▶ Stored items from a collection
════════
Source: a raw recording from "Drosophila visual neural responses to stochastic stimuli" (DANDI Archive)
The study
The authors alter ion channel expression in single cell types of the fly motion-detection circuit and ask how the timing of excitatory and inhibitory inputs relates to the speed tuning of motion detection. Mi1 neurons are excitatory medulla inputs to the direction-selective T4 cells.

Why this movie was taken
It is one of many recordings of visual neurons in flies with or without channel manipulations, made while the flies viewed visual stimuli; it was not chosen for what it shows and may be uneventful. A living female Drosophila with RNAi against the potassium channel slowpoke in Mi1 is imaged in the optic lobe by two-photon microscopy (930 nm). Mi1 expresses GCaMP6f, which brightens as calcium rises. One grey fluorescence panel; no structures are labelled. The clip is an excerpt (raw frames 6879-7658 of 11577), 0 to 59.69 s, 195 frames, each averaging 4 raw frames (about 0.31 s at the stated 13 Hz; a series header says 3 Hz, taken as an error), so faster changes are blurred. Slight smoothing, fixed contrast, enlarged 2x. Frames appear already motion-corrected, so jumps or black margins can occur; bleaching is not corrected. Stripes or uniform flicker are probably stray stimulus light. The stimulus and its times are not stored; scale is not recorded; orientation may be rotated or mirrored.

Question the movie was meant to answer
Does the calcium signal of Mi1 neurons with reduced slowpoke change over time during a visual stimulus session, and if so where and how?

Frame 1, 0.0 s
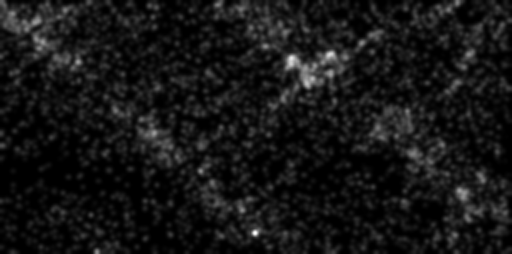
Mi1 neurons are columnar cells of the medulla, about one per point in visual space. In earlier work, light silences L1, whose glutamate inhibits the ON pathway, so Mi1 depolarises; but ON responses need GABA-gated chloride channels (Rdl) as well as the glutamate-gated channel GluClα, so the sign change is spread over several synapses (PMC6845231). Mi1 then passes this ON signal, by acetylcholine, from its terminals in the deep medulla to T4 dendrites, where its timing relative to other inputs helps set speed tuning. Slowpoke is a BK channel, opened by depolarisation and calcium together, that lets potassium out and helps end depolarisation. Its loss might therefore prolong or enlarge Mi1 calcium responses, but this clip has no control fly for comparison.

At this moment most Mi1 processes appear to hold little calcium: GCaMP6f is barely above noise along two broken bands, probably rows of arbors from neighbouring columns within two of the layers where Mi1 branches. Which layers they are cannot be told without labels. One compact cluster of swellings is clearly brighter, with thin, faint processes leading away on either side, and it lies roughly in line with the shorter band, so it probably belongs to that layer. It could have higher calcium, more indicator or simply more membrane in the focal plane; a single frame cannot separate these. The close-up band shows only weak patches, so it serves as a low baseline. Whether the fly is seeing a stimulus now is unknown.

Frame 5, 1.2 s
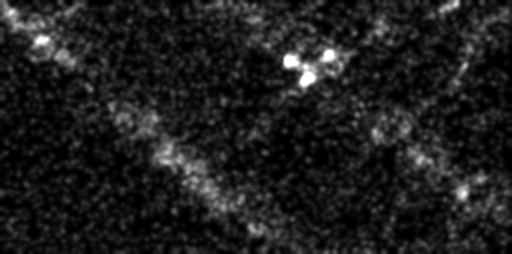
Calcium is probably rising in many Mi1 columns together. The cluster leads: two swellings brighten by 0.3 s and a third stands out by 0.6 s, and after little further gain at 0.9 s all three are brightest at 1.2 s, when they are partly clipped. The thin process running through the cluster does not brighten steadily with them and is faint at the end. This fits calcium entering through voltage-gated channels concentrated at synaptic swellings, with less change in the connecting neurite. However, that neurite's coming and going also suggests small focus shifts, which could account for part of the gain.

The long layer band gains at least as much in proportion: its signal nearly doubles by 1.2 s, and a spot in the arbors beyond its upper end lights up only then. The tissue between the arbors also brightens slightly, so stray light may add a little, but far less than the band gains. A shared ON input could depolarise many columns, though no stimulus record ties this to light. GCaMP6f can rise faster than this stepwise climb, so calcium may be building over repeated or sustained depolarisation. Weaker BK braking could favour that, but this clip cannot show it.

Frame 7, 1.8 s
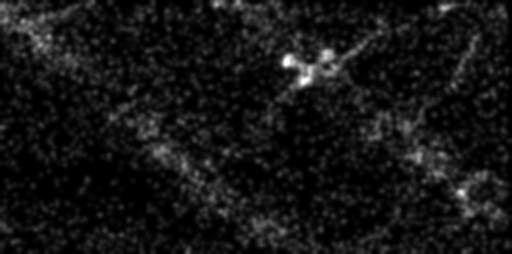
Calcium is probably falling again in many Mi1 processes, mostly between 1.5 and 1.8 s. The three swellings stay bright at 1.5 s and then dim together. The long layer band starts to fade earlier and is patchy by 1.8 s, when the bright spot in its upper part is also gone. If input has weakened, Mi1 would repolarise, calcium channels would close, and pumps and exchangers would clear the calcium. A fall over a few hundred milliseconds is plausible for GCaMP6f. Mi1 could still repolarise through other potassium channels or leftover slowpoke.

Not every structure fades: the shorter band deeper or shallower in the medulla keeps much of its patchy signal. The neurite through the cluster becomes clearer as the swellings dim, the reverse of the previous interval. This strengthens the focus-shift explanation and weakens the earlier suggestion that calcium rose preferentially in swellings. Calcium change and tissue movement probably both contribute.

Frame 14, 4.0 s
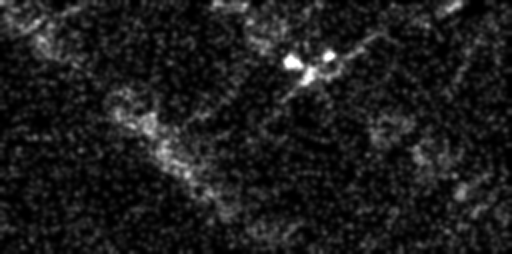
Calcium probably rises again in Mi1 arbors of the long layer band, after staying low until 2.5 s. The band is clearly fuller by 3.1 s and stays up through 4.0 s, when its brighter patches concentrate in the upper and middle columns; the lowest columns fall back after 3.1 s. The three swellings also rebound by 3.1 s, but dip at 3.7 s and recover at 4.0 s while the band holds. Renewed ON input could depolarise the upper and middle columns, and the band's sustained signal suggests repeated or continuing drive. Slow GCaMP6f decay or weaker BK braking could help to hold it up.

The shorter band does not share the rise: its overall signal stays about level, although it looks patchier by 4.0 s. So it gives no sign of an opposite response. A rounded arbor beside the cluster and a thin neurite leading toward the long band come into view as the upper columns gain, while another neurite fades. That favours tissue tilting or shifting through focus as a substantial contributor. The tissue between the arbors stays almost constant throughout, so stray light does not explain the rise, but the band's gain cannot be read as calcium alone.

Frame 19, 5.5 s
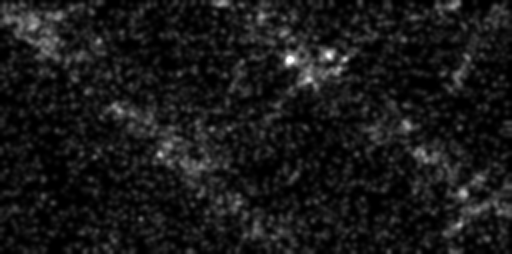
Calcium is probably falling again in the Mi1 arbors of the long layer band. The band holds its signal through 4.6 s, drops by 4.9 s, and is reduced to scattered patches by 5.5 s. Weakening ON input would let these columns repolarise, close their calcium channels and clear calcium, with GCaMP6f's own decay stretching the fall. So the elevated state does end despite reduced slowpoke, although without a control its duration cannot be judged as prolonged.

The cluster behaves differently: its swellings dim at 4.9 s, rebound at 5.2 s and dim again at 5.5 s, while the neurite through it fades and returns with them. That shared flicker fits movement through focus. The band keeps fading during the 5.2 s rebound, which favours a real calcium decline there. Movement still contributes, because thin neurites near the shorter band become clearer at 5.5 s. The shorter band and the arbors beyond the long band's upper end keep their patchy signal, so the decline is not uniform across Mi1.

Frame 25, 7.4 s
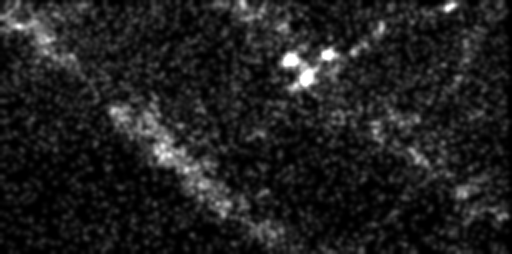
Calcium probably surges in many Mi1 columns together between 7.1 and 7.4 s, the clearest candidate response so far. Until then the long layer band stays low and patchy, faintest around 6.2 to 6.8 s; it then fills almost end to end in one step, most strongly in its upper and middle columns. The three swellings brighten sharply in the same step, as do spots along the neurite leading away from them. A shared ON input that relieves L1's inhibition could depolarise these columns together, opening calcium channels; GCaMP6f is fast enough for this rise.

The tissue between stays dark, which argues against stray light. That neurite was already visible from 5.8 s while the swellings stayed moderate, so focus alone explains the surge less well than earlier changes, although some movement remains. The shorter band gains little, perhaps because its arbors receive different input or sit partly out of focus. The low period before the surge shows that these cells can return to low calcium despite reduced slowpoke.

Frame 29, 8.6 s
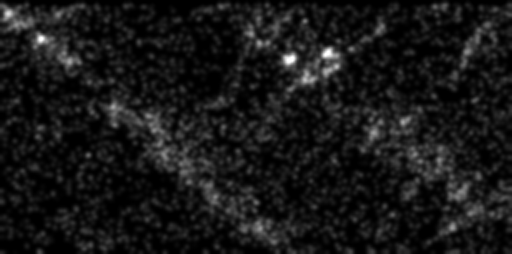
Calcium probably peaks in the Mi1 columns at 7.7 s and then drains. The long layer band gains a little more after 7.4 s, thins from 8.0 s and is much weaker by 8.6 s, so the high state lasts well under a second and the fall takes about one. This fits ON input weakening: Mi1 repolarises, calcium channels close, and pumps and exchangers clear calcium, with GCaMP6f's decay stretching the fall. The fast rise and slower decline strengthen the case for a real response. Repolarisation still occurs with reduced slowpoke, perhaps through other potassium channels or leftover BK.

The three swellings hold until 8.0 s and then dim; they are clipped at this contrast, so their true peak and early fall are hidden. By 8.6 s one has given way to smaller profiles and new thin neurites appear, so a focus shift adds to the late fall. The shorter band appears to fill at 7.7 s, but the tissue between brightens by nearly as much in the same frame, so most of that gain is probably stray light and not delayed calcium. This brightening may mean that the display has begun to flicker.

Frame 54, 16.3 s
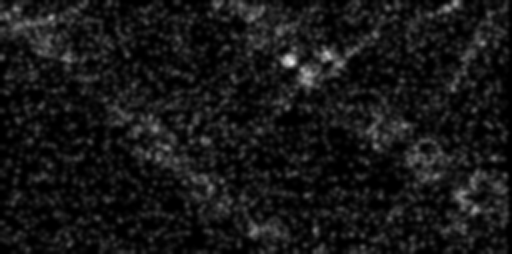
Mi1 calcium probably rises twice more, weakly, and then settles low. The long layer band rebounds at 8.9 s, falls to its lowest at 10.5 s, rises again at 11.7 to 12.0 s with the three swellings, and stays faint from 12.3 to 16.3 s. Brief ON inputs could depolarise these columns before they repolarise and clear calcium. The sparse end state suggests calcium is not held high despite reduced slowpoke.

The tissue between the arbors flickers brighter and darker until about 12 s and is then nearly constant. Such uniform flicker is probably stray stimulus light, so the rises may fall within a stimulus period and the quiet stretch in a pause. Stray light explains part of the 8.9 s rebound, but hardly the 12.0 s signal, when that tissue is dark.

In the cluster, focus contributes as well: the neurite runs through it continuously at 11.1 s, then breaks up, and one "swelling" resolves into a loop. All the swellings are weaker at 16.3 s, when calcium may also be lower. The shorter band separates into rounded arbors with dark centres by 16.3 s. These are probably Mi1 branches around unlabelled processes of single columns, cut obliquely, so their appearance reflects geometry more than activity.

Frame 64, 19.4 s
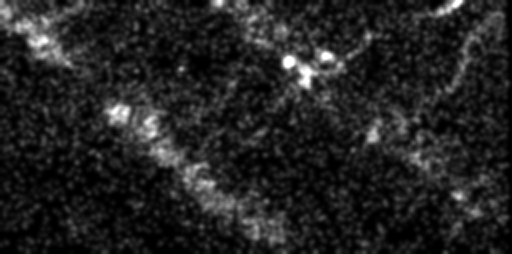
Mi1 calcium probably surges across many columns again, between 18.8 and 19.4 s. Until then the long layer band stays faint and patchy, with no gradual build-up. It brightens at 19.1 s, partly with stray light in the tissue between, and then fills nearly end to end at 19.4 s while that tissue darkens again. It appears as a row of separate blocks, probably the arbors of single columns, which are strongest toward the upper end and extend into the arbors beyond it. The three swellings and the neurites around the cluster brighten as well. A shared ON input that lifts L1's inhibition would depolarise the columns together and open their calcium channels.

The pattern repeats the 7.4 s surge in strength and in the smaller gain of the shorter band, which makes a chance focus shift less likely. Movement still contributes: that band's ring-like arbors have given way to spots. The tissue between begins to flicker again at about 17.5 s, after some 5 s of steady light, so the surge probably falls in a second stimulus period. The low baseline beforehand shows that calcium stays down between surges despite reduced slowpoke.

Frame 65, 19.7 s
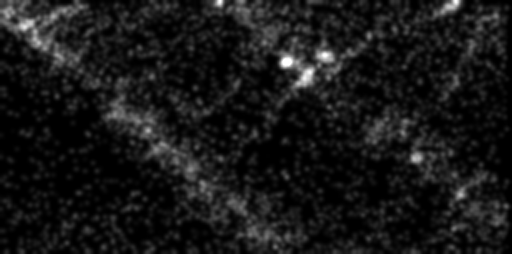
Mi1 calcium probably falls quickly across all the arbors in view. Within one sample the bright single-column blocks of the long layer band give way to a dimmer, diffuse yet nearly continuous band, losing most of the gain of 19.4 s. The arbors beyond its upper end, the rounded arbor beside the cluster and the shorter band all dim in the same step, as expected if a shared input ends: Mi1 repolarises, calcium channels close, and pumps and exchangers clear calcium. GCaMP6f can lose much of its signal in 0.3 s. The tissue between darkens too, so fading stray light accounts for perhaps a quarter of the drop.

Focus adds something. The loop in the cluster opens into a straighter neurite, a forked process appears beyond the band's upper end, and one spot in the shorter band is replaced by another farther along. The three swellings dim only modestly, perhaps because they were clipped. This fall is faster than after the 7.4 s surge, when the input may have lasted longer. With light, focus and calcium mixed, the fast end cannot be used to judge slowpoke's effect on decay.

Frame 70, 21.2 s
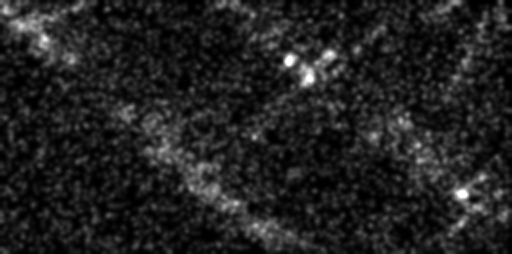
Mi1 calcium probably settles low by 20.0 s, stays low to 20.9 s, and then jumps in many columns at 21.2 s. The low stretch fits repolarised columns clearing calcium after the 19.4 s event. At 21.2 s the long layer band brightens by more than half in one step, the arbors beyond its upper end and the three swellings brighten, and the shorter band gains along its length, with one varicosity its brightest point. Renewed ON input could open calcium channels in all these places, which makes this the likely onset of another shared response.

The tissue between brightens only slightly, so stray stimulus light adds little to the band's gain. The flicker in that tissue that resumed near 17.5 s continues, so the stimulus is probably still running. Focus contributes at the varicosity: it changes from elongated to rounded to a branch point with radiating processes, and it had begun brightening before the rest. The forked process beyond the band's upper end and the cluster's lower neurite also return, so the plane has probably drifted back toward that of 19.7 s.

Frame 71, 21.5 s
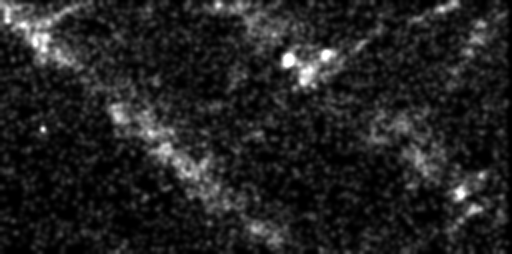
Mi1 calcium probably continues to surge, and the long layer band now matches its level at 7.4 and 19.4 s. The new gain is mainly in its upper half and in the arbors beyond that end, while the lower end, which rose first, gains no more. One column's arbor in the upper half becomes a compact bright block. ON input reaching the lower columns slightly earlier than the upper ones could produce this sequence, as could stronger drive to the upper columns. The three swellings and the rounded arbor beside them brighten in the same step, so the rise is shared across many columns. The tissue between darkens meanwhile, which argues against stray light.

Movement contributes: the band sits slightly displaced, a dark margin appears at one edge, and the neurite leaving the cluster becomes traceable much farther, as expected if more of it enters the plane. It is unlikely to produce such a broad gain alone. The shorter band holds most of its signal, but its varicosity dims slightly as the long band gains, so its 21.2 s brightening was probably partly focus.

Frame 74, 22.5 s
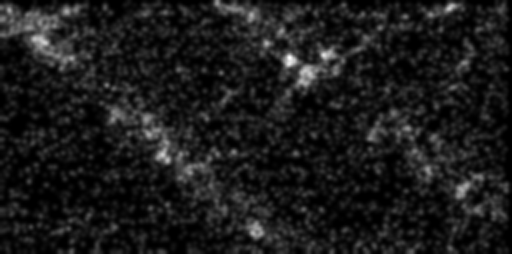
Mi1 calcium probably surges a second time and then drains. The long layer band dims at 21.8 s and returns to its former height at 22.2 s, when the arbors beyond its upper end are brighter than at any earlier moment; the rounded arbor beside the cluster and the three swellings follow. All are much dimmer by 22.5 s. Two brief ON inputs in quick succession could depolarise these columns, which then repolarise and clear calcium. The tissue between is brightest at 21.8 s, when the band dips, so stray light works against this pattern and cannot cause it. The final fall takes out over half of the gain in 0.3 s, much as after 19.4 s, which GCaMP6f allows.

Movement probably contributes. The compact column block seen at 21.5 s is lost and does not return with the rebound, when thin, branched outlines appear instead; thin processes beside the cluster become clearer as its swellings fade. The shorter band's varicosity dims without fully recovering. The raised state lasted about a second as separate pulses, so it cannot be used to judge slowpoke's effect on decay.

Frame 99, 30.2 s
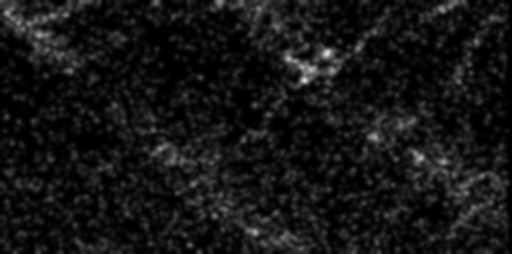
Mi1 calcium stays low for about 4.5 s and then probably rises twice in many columns. From 22.8 to 27.1 s the long layer band is faint and steady, as expected if these columns are repolarised. It begins to fill at 27.4 s, is bright at 27.7 to 28.0 s, sags at 28.3 s, is nearly continuous again at 28.9 s, and is sparse by 30.2 s. The three swellings and the arbors beyond the band's upper end follow, and the shorter band gains too. Shared ON input could open calcium channels across these columns in two pulses. They are weaker than those at 19.4 and 22.2 s, and calcium returns to a low level within about a second of the last one despite reduced slowpoke.

The tissue between is steady through the quiet stretch and starts to flicker at 27.4 s, about 10 s after its previous start, so the display probably alternates roughly 5 s of stimulus with 5 s of pause. Stray light inflates the 27.7 s peak, especially in the shorter band. Movement contributes again: a neurite beyond the shorter band becomes distinct as the long band fills, that band's spots give way to ring-like arbors at 28.9 s, and the cluster shows thin, branched outlines at 30.2 s.

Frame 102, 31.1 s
════════
▶ DIRECTIONS FOR THIS TASK
Could you find every line in the records above that contains the word "movie" and copy it?

▶ OUTPUT FOR THIS TASK
Why this movie was taken
Question the movie was meant to answer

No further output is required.